I’ve seen cases where normalization purists have imposed a database design on users that had a substantially negative impact on business operations because performance went in the tank compared to previous systems. (And yes, they were specific cases, and the problem was resolved by denormalizing a small piece of data.)

My general rule is to design normalized. Then, when a need comes up to stray from normalization, justify each need (with data and business requirements).

The database design presented in this article is fairly simple. I’ve only run into problems with normalization when the design is more complex, and the volume of data is large.

err, anonymous-

That is kind of what makes Jeff and Dare’s fictitious example pretty strange. It’s a simple database schema for a generic social networking site, yet it doesn’t include any timestamps. Social networks tend to be designed around streams of inforamtion, not sets of user data. Isn’t that what the folks at Twitter took forever to learn, especially when they said Rails doesn’t scale when primarily it was their system eventing model that blew?
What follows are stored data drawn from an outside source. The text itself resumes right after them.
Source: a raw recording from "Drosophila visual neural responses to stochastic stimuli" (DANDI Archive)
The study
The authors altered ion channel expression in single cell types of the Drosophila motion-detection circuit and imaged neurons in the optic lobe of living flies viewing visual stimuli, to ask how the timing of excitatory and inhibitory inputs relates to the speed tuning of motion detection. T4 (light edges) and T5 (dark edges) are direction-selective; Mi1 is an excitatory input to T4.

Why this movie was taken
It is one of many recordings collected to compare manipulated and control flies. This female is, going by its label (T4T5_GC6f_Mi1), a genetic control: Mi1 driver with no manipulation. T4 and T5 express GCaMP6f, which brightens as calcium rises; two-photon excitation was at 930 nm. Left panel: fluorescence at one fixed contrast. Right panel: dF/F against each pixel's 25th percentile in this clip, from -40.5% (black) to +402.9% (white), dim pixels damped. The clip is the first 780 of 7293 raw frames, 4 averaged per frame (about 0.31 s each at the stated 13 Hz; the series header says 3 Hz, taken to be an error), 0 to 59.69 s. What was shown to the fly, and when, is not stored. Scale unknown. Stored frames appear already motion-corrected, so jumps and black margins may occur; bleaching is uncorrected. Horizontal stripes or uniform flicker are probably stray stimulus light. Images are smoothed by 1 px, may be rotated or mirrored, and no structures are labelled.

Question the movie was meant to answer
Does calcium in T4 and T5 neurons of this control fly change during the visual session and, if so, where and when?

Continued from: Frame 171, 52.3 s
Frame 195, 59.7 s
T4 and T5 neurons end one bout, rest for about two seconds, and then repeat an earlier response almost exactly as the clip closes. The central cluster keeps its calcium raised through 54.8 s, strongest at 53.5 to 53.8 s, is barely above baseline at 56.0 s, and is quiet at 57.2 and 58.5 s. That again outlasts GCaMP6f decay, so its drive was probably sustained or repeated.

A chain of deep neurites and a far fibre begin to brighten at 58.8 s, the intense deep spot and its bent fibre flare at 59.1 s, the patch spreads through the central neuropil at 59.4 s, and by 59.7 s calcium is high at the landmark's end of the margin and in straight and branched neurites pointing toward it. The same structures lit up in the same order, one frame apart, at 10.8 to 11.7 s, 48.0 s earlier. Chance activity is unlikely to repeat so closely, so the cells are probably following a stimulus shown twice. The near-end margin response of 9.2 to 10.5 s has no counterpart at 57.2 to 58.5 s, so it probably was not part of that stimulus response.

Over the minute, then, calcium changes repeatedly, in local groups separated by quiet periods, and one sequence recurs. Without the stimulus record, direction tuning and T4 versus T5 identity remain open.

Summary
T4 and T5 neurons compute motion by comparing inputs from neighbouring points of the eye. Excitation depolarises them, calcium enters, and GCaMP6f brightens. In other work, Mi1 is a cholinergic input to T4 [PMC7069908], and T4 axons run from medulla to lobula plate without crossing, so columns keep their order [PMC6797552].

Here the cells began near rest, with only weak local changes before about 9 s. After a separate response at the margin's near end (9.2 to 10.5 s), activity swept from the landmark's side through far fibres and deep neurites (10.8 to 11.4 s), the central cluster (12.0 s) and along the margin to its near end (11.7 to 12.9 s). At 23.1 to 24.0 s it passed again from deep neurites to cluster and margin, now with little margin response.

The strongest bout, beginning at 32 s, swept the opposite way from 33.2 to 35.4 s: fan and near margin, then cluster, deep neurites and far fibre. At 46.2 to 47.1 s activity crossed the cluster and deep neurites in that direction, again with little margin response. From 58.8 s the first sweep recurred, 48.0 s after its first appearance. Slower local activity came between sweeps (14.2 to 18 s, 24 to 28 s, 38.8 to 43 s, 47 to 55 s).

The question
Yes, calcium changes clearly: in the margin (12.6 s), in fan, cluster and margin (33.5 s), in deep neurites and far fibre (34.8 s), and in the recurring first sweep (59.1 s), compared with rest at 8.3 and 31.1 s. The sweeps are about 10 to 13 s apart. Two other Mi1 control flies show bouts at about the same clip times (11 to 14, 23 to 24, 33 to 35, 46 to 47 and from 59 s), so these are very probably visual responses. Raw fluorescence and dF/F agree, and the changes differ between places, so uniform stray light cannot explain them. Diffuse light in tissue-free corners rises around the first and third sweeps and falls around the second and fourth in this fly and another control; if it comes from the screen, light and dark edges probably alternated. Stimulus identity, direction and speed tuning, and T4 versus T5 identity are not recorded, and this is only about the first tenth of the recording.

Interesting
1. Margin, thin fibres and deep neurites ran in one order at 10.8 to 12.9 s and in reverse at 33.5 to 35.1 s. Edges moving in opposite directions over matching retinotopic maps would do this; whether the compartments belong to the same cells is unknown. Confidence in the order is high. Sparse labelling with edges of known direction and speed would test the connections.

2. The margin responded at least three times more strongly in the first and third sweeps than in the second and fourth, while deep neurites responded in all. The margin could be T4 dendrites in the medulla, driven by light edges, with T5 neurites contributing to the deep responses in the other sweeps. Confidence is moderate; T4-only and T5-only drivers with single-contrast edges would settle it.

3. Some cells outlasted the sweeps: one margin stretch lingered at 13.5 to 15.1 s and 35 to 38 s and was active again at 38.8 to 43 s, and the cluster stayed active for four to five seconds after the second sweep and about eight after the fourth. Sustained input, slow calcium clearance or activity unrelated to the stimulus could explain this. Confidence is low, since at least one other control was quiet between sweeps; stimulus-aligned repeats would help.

An entire post dedicated to an issue that is (within the circles of anyone with a clue) ientirely/i without contention?

Way to pander to a clueless cloud for blog ‘ratings’…

Long-time fan of both yourself and Joel for flipping through on a (very) brief skim-the-post basis, but now that I’m actually putting in time to read the podcast, etc…
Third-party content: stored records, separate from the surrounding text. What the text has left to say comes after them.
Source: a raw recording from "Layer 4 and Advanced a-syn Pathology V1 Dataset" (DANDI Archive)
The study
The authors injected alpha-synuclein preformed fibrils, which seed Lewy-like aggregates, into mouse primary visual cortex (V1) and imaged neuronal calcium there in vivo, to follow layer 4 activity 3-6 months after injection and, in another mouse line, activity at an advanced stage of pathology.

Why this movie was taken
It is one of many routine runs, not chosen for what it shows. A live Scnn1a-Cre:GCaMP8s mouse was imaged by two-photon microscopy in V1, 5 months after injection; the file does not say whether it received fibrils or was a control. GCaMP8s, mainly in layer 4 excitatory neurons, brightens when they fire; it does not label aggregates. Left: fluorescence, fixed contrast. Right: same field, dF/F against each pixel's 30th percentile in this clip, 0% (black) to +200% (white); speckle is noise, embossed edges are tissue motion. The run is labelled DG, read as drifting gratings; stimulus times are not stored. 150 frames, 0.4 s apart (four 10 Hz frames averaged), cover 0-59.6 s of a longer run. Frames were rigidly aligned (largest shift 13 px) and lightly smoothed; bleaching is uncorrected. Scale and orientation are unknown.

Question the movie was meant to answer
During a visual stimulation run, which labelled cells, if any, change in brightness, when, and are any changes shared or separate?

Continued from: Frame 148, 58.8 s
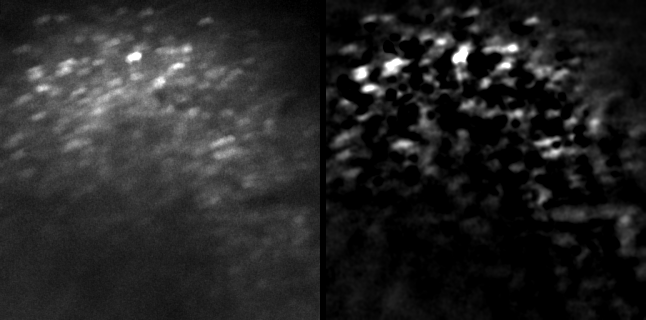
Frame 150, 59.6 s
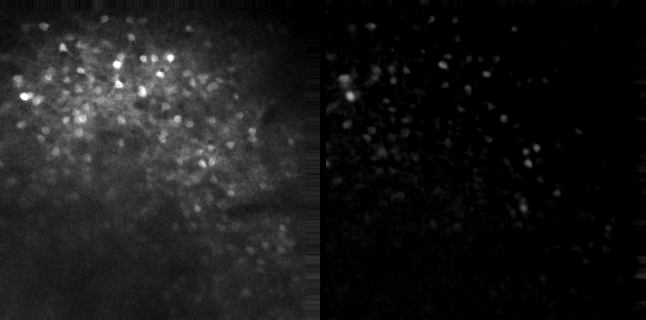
The layer 4 neurons end the clip mostly near baseline, so the last widespread brightening was movement rather than shared firing. By 59.2 s somata are sharp, and their pattern matches the 59.6 s pattern moved sideways as a unit by about 5% of the field: the far-left pair, the upper row and the lower-right group keep their spacing. The bright and dark spots at 59.2 s therefore largely mark the same cells' new and vacated positions, until alignment restores register at 59.6 s. The brain is thus back at its resting depth by 59.2 s but still displaced sideways at the end. This is unlike the earlier rearrangements, including that at 58.4 s, which no sideways shift brings back into match and which remain best explained by depth.

Back in register, the neuropil is low, while a neighbour of the far-left pair and the lower-right group are modestly raised. The brightest far-left soma is still about twice its baseline, and as bright over its surroundings as at 58.0 s. That is long for GCaMP8s after a single burst, so continued spiking is likely, though residual displacement or focus could contribute. Separate activity in a few neurons remains better supported than a common response, and none can be tied to a grating without stimulus times.

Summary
Layer 4 neurons relay visual input through V1; when they fire, calcium enters and GCaMP8s brightens. Activity was sparse and mostly uncoordinated. One neuron and its process were strongly bright at 0 s, rose again at 5.6-6.4 s, fell near baseline by about 11 s, and were raised again from 28 s with a peak near 49 s. Neighbouring somata peaked separately at 16.4 and 19.2 s. One soma stayed bright from 42.4 to about 53 s, while several others overlapped with unequal timing at 47-53 s. Neuropil rose and fell repeatedly across the whole field, often while the plane was steady.

Brain movement dominated 23.6-26.4, 38.0-39.2 and 54.4-59.2 s, probably because the mouse moved. Dark imprints marked resting cells and other somata appeared, and no sideways shift restored the match, so the plane probably changed depth. Smaller jumps at 5.6, 13.2, 20.8, 32.4, 36.0 and 47.2 s also swapped cells in and out of focus; the one at 13.2 s lasted until 20.8 s. At 58.8-59.6 s the tissue slid sideways. By 59.6 s the resting cells were back in register and the neuropil was low, with one far-left soma still about twice its baseline.

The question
Partly answered. Some labelled cells change brightness, and the better-supported changes are separate because the plane was steady: opposite timing in neighbours at 16.4 and 19.2 s, the long response beginning at 42.4 s, and unequal peaks from 47.6 to 50.0 s. Some shared input is possible at 42.4 s, when the sustained soma, a right-edge soma and the neuropil rose in the same 0.4 s. The common onset at 47.2 s coincides with a plane jump. The largest shared changes, at 23.6-25.6, 38.0 and 54.8-58.8 s, coincide with movement and cannot be counted as a common response, but neuropil rose at 22.8 s, before the first displacement. Without stimulus times no change can be tied to a grating, and neither orientation tuning nor an effect of alpha-synuclein can be judged.

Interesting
First, the displaced tissue returns to nearly the same sets of somata: 26.0, 38.0 and 54.8 s resemble one another, as do 24.0 and 55.2 s. The brain may move to similar depths during a repeated behaviour. I am confident of the match, not of the behaviour. Matching frames to a z-stack, with treadmill and face recordings, would test it.

Second, one soma stayed bright for about 10 s (42.4-53 s), with renewed rises. The first rise came in a steady plane, so repeated firing is more likely than focus; the later part spans a plane jump. Confidence in prolonged calcium is moderate to high, in its cause lower. Repeated trials with a calcium-independent red marker would control for focus, and cell-attached recording would separate firing from clearance.

Third, the diffuse signal rises and falls by 15-30% within a second or so in steady tissue, in proportion to local brightness and more than the contrast of individual cells. Uniform stray light does not fit; shared neuropil calcium does, with moderate confidence, although a change in excitation could contribute. In layer 2/3 of other mice, neuropil fluctuations are coherent over at least 200 micrometres [PMC5519560]. Stimulus logs, pupil and running records and a calcium-independent marker would show what drives it.

You really need to learn how to recognize WHEN you need to STFU and let Joel speak. OH so often he’s giving perfectly good advice based on experience and nobody can hear because you’re busy desperately scrambling to restate everything you’ve said to fit his opinion… =(

@Michael T
In the Mainframe DB2 world (as quite distinct from Linux/windoze), most use of the database is retro-fit over (under?) 1970’s era COBOL programs which are written to VSAM semantics/structure. I live in that world for the moment. Nothing is normalized.
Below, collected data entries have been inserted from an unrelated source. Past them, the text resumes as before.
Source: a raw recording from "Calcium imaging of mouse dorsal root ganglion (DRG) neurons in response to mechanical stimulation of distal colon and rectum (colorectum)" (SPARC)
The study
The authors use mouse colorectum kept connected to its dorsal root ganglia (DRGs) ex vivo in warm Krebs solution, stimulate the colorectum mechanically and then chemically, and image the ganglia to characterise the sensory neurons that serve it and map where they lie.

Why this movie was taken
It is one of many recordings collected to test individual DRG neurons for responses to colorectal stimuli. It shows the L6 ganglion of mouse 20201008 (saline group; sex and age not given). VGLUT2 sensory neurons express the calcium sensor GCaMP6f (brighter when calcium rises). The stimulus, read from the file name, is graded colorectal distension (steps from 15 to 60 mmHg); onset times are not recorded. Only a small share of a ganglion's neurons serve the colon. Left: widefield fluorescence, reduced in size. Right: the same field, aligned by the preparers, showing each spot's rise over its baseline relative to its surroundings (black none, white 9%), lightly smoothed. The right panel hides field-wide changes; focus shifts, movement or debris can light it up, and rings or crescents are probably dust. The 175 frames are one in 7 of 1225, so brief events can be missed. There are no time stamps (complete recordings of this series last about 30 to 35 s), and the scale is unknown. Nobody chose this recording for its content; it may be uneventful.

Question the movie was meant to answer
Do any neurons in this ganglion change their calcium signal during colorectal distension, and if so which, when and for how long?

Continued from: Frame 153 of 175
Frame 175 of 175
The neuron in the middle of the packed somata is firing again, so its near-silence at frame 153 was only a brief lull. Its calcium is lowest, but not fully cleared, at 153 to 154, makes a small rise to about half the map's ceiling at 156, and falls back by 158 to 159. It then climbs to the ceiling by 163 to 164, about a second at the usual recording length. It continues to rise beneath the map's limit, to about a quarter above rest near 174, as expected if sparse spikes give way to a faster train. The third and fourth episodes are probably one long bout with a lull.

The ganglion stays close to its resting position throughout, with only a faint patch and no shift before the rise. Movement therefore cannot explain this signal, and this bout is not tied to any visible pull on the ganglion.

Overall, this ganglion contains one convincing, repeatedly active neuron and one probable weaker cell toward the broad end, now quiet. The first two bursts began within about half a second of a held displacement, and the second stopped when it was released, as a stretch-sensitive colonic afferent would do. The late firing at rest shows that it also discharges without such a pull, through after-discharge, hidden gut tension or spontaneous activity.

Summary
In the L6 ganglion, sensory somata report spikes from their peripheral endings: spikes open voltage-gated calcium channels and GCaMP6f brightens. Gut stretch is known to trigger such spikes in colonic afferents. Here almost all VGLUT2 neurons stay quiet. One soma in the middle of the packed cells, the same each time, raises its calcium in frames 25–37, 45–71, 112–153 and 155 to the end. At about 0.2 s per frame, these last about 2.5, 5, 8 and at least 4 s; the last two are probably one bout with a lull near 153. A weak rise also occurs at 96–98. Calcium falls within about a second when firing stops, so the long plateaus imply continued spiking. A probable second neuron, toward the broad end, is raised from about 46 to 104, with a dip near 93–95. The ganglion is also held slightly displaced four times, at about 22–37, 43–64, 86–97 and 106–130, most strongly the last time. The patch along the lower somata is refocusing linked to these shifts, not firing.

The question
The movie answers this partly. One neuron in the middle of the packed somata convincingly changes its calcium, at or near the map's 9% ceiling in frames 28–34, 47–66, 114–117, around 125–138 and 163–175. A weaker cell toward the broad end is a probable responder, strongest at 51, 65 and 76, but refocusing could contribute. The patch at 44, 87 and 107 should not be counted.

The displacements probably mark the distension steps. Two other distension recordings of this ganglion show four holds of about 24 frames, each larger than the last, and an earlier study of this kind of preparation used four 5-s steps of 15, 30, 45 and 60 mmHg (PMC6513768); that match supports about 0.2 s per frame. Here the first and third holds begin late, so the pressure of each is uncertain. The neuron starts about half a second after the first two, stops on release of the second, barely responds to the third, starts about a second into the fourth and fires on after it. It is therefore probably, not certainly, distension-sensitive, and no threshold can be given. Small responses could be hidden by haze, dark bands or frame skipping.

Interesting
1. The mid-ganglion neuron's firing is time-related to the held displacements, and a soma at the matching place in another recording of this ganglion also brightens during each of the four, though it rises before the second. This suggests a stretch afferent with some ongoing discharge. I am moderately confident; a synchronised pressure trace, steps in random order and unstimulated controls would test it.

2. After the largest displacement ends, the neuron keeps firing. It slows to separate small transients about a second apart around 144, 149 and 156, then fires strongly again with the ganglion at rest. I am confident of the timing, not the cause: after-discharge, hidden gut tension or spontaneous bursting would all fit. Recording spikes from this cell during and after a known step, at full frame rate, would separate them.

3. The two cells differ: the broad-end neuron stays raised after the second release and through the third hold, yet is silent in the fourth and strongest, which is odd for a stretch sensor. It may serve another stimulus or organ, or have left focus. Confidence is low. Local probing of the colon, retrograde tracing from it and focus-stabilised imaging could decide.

At a lower level, DB2 on the Mainframe is a layer over VSAM, even today. The zealots will say that the DB2 VSAM files aren’t supposed to be visible to casual VSAM calls. Nevertheless, the semantics of storage is VSAM.

This may have been mentioned already as I’m late in reading this article and there are a tone of comments but I’m a bit suprised that more developers haven’t worked on some Business Intelligence and Data Warehouse solutions. A schema set up for reporting and analytics is highly denormalized in terms of performance because you typically end up working with large amounts of business data. Reading Kimball and knowing how to model dimensionally should be part of the developer’s tool set.

http://en.wikipedia.org/wiki/Dimensional_modeling

@Jeff

Unless you are doing a lot more reading then writing

Aren’t most – perhaps in fact all – websites in this class of application? Millions of reads, handful of writes.

you should denormalize as much as it makes sense to do so for read-heavy loads. Most web applications are of this type and do not even require a regular database necessarily

My point exactly!

But you don’t need to denormalize to solve the problem. Caching is (usually) the answer. There are cases where you may want to denormalize, but there are a number of options before you get to that.